DATA FOR REVIEW START

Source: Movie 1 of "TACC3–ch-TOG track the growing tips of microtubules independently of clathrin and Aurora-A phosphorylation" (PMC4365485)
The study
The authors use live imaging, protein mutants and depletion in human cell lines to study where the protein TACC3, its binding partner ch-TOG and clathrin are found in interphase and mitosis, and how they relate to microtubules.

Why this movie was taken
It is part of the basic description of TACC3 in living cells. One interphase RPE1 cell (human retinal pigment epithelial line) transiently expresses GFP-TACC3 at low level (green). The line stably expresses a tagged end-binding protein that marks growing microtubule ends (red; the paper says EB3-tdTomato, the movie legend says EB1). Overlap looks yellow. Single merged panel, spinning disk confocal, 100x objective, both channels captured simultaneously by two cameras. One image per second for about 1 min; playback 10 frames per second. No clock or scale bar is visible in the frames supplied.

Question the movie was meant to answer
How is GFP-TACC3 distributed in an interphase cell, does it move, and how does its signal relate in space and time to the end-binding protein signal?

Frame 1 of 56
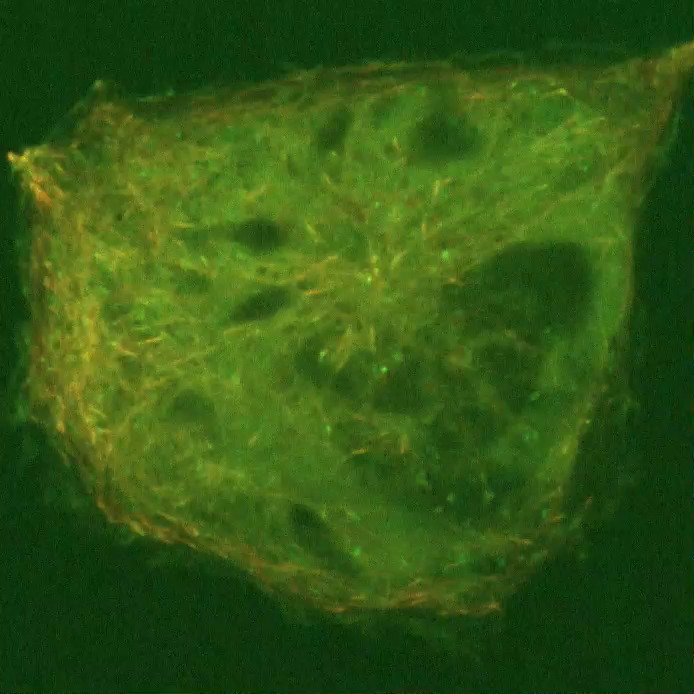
This interphase RPE1 cell keeps a microtubule array that is constantly rebuilt at its plus ends. Tubulin adds there, and the end-binding protein recognises the freshly added lattice, leaving a short comet that fades behind the tip as the lattice matures. TACC3 is best known from mitosis, where it works with clathrin and ch-TOG on spindle fibres. ch-TOG is a microtubule polymerase, so TACC3 that binds it in interphase could plausibly ride growing ends. The movie asks whether it does.

At the start the cell is well spread, with no spindle. End-binding comets fan out from a focus near the cell centre, probably the centrosome, and many lie along the margin, suggesting that microtubules bend and grow parallel to the edge. GFP-TACC3 is mostly a diffuse cytoplasmic pool, thinned over a large dark region that may include the nucleus and over smaller pockets that are probably vacuoles or other organelles. Above that pool, many short streaks carry both signals, consistent with TACC3 at growing ends, though the haze also adds some overlap. A few round TACC3 spots show little end-binding signal and may be a separate population. One still cannot show movement; tips should advance outward over the coming seconds.

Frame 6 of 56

DATA FOR REVIEW END

§ **YOUR ASSIGNMENT**: Verbatim copy with pictures excluded: write out the records above in full.

§ **RESULT OF THIS EXERCISE**:
Source: Movie 1 of "TACC3–ch-TOG track the growing tips of microtubules independently of clathrin and Aurora-A phosphorylation" (PMC4365485)
The study
The authors use live imaging, protein mutants and depletion in human cell lines to study where the protein TACC3, its binding partner ch-TOG and clathrin are found in interphase and mitosis, and how they relate to microtubules.

Why this movie was taken
It is part of the basic description of TACC3 in living cells. One interphase RPE1 cell (human retinal pigment epithelial line) transiently expresses GFP-TACC3 at low level (green). The line stably expresses a tagged end-binding protein that marks growing microtubule ends (red; the paper says EB3-tdTomato, the movie legend says EB1). Overlap looks yellow. Single merged panel, spinning disk confocal, 100x objective, both channels captured simultaneously by two cameras. One image per second for about 1 min; playback 10 frames per second. No clock or scale bar is visible in the frames supplied.

Question the movie was meant to answer
How is GFP-TACC3 distributed in an interphase cell, does it move, and how does its signal relate in space and time to the end-binding protein signal?

Frame 1 of 56
This interphase RPE1 cell keeps a microtubule array that is constantly rebuilt at its plus ends. Tubulin adds there, and the end-binding protein recognises the freshly added lattice, leaving a short comet that fades behind the tip as the lattice matures. TACC3 is best known from mitosis, where it works with clathrin and ch-TOG on spindle fibres. ch-TOG is a microtubule polymerase, so TACC3 that binds it in interphase could plausibly ride growing ends. The movie asks whether it does.

At the start the cell is well spread, with no spindle. End-binding comets fan out from a focus near the cell centre, probably the centrosome, and many lie along the margin, suggesting that microtubules bend and grow parallel to the edge. GFP-TACC3 is mostly a diffuse cytoplasmic pool, thinned over a large dark region that may include the nucleus and over smaller pockets that are probably vacuoles or other organelles. Above that pool, many short streaks carry both signals, consistent with TACC3 at growing ends, though the haze also adds some overlap. A few round TACC3 spots show little end-binding signal and may be a separate population. One still cannot show movement; tips should advance outward over the coming seconds.

Frame 6 of 56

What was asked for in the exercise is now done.